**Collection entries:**

[Start of Attachment]

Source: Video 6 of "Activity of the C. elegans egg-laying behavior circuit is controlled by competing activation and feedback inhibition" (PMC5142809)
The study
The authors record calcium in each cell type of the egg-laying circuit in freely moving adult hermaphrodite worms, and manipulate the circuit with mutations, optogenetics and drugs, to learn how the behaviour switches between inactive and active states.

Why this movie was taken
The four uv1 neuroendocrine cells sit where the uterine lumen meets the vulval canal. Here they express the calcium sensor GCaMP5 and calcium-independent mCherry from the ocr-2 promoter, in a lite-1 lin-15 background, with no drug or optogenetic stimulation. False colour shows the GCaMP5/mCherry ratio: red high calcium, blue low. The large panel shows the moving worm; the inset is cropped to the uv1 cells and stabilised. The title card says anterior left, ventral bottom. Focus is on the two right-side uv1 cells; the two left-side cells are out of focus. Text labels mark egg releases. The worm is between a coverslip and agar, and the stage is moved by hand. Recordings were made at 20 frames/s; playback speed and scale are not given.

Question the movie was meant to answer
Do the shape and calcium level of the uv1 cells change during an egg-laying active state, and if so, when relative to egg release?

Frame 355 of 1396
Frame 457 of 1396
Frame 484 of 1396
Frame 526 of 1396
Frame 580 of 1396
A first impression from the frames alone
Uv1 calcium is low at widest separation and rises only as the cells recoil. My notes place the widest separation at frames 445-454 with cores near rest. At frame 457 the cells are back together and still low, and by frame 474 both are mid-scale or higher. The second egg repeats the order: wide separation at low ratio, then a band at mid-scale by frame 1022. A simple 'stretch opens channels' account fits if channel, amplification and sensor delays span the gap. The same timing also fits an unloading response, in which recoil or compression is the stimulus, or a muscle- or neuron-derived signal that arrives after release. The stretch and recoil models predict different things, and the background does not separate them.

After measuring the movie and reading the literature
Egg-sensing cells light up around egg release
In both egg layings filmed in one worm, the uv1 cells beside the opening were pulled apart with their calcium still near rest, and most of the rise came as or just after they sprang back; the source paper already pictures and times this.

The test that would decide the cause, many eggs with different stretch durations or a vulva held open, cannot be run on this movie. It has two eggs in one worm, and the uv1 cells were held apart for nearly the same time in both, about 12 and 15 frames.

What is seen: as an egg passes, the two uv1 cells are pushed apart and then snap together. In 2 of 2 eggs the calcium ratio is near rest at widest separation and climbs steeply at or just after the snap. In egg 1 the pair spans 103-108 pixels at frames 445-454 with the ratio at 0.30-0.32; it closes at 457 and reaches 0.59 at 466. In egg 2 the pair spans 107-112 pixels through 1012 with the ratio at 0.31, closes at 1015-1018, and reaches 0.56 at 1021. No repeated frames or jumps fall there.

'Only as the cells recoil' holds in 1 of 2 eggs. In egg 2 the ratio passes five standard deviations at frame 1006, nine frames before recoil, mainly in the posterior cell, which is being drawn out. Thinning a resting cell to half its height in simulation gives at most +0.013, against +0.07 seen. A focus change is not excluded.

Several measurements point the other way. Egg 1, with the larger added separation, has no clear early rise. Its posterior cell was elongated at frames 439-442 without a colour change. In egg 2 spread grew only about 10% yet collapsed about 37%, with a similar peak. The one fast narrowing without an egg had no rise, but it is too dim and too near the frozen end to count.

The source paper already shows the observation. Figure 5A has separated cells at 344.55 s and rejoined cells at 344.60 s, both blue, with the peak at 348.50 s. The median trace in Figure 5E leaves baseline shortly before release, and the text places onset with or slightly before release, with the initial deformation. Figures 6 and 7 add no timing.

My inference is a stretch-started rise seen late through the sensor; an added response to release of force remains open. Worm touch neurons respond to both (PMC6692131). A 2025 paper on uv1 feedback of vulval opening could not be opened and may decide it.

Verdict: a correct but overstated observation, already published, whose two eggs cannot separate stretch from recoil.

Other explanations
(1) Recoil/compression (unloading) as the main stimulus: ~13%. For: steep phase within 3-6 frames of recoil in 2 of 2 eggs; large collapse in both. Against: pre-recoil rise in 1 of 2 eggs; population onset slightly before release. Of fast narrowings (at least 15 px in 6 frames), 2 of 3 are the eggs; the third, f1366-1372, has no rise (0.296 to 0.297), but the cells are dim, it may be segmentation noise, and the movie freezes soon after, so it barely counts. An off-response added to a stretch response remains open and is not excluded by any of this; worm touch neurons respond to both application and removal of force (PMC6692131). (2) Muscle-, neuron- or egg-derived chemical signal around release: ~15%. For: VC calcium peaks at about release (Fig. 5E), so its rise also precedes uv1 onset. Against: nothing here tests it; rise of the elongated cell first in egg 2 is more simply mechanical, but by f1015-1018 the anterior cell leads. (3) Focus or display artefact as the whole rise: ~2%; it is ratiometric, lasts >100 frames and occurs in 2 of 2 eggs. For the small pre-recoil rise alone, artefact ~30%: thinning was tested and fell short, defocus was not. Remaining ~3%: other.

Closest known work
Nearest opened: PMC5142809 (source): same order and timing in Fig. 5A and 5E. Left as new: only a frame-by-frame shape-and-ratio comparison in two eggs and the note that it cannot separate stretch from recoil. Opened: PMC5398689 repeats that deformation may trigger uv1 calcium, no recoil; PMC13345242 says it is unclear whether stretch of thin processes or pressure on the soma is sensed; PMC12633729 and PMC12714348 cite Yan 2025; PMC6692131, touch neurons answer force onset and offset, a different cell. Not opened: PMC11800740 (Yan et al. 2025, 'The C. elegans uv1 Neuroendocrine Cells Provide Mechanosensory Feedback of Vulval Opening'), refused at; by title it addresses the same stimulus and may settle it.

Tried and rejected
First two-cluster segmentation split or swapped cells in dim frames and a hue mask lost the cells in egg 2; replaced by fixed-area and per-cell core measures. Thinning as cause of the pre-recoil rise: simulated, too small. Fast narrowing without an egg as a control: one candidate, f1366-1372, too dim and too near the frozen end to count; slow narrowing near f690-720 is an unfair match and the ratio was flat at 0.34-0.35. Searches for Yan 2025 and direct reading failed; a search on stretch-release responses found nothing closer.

[End of Attachment]

**PROMPT:** Which lines above include "moving"? Show each of them by copying it.

**TASK OUTPUT:**
The authors record calcium in each cell type of the egg-laying circuit in freely moving adult hermaphrodite worms, and manipulate the circuit with mutations, optogenetics and drugs, to learn how the behaviour switches between inactive and active states.
The four uv1 neuroendocrine cells sit where the uterine lumen meets the vulval canal. Here they express the calcium sensor GCaMP5 and calcium-independent mCherry from the ocr-2 promoter, in a lite-1 lin-15 background, with no drug or optogenetic stimulation. False colour shows the GCaMP5/mCherry ratio: red high calcium, blue low. The large panel shows the moving worm; the inset is cropped to the uv1 cells and stabilised. The title card says anterior left, ventral bottom. Focus is on the two right-side uv1 cells; the two left-side cells are out of focus. Text labels mark egg releases. The worm is between a coverslip and agar, and the stage is moved by hand. Recordings were made at 20 frames/s; playback speed and scale are not given.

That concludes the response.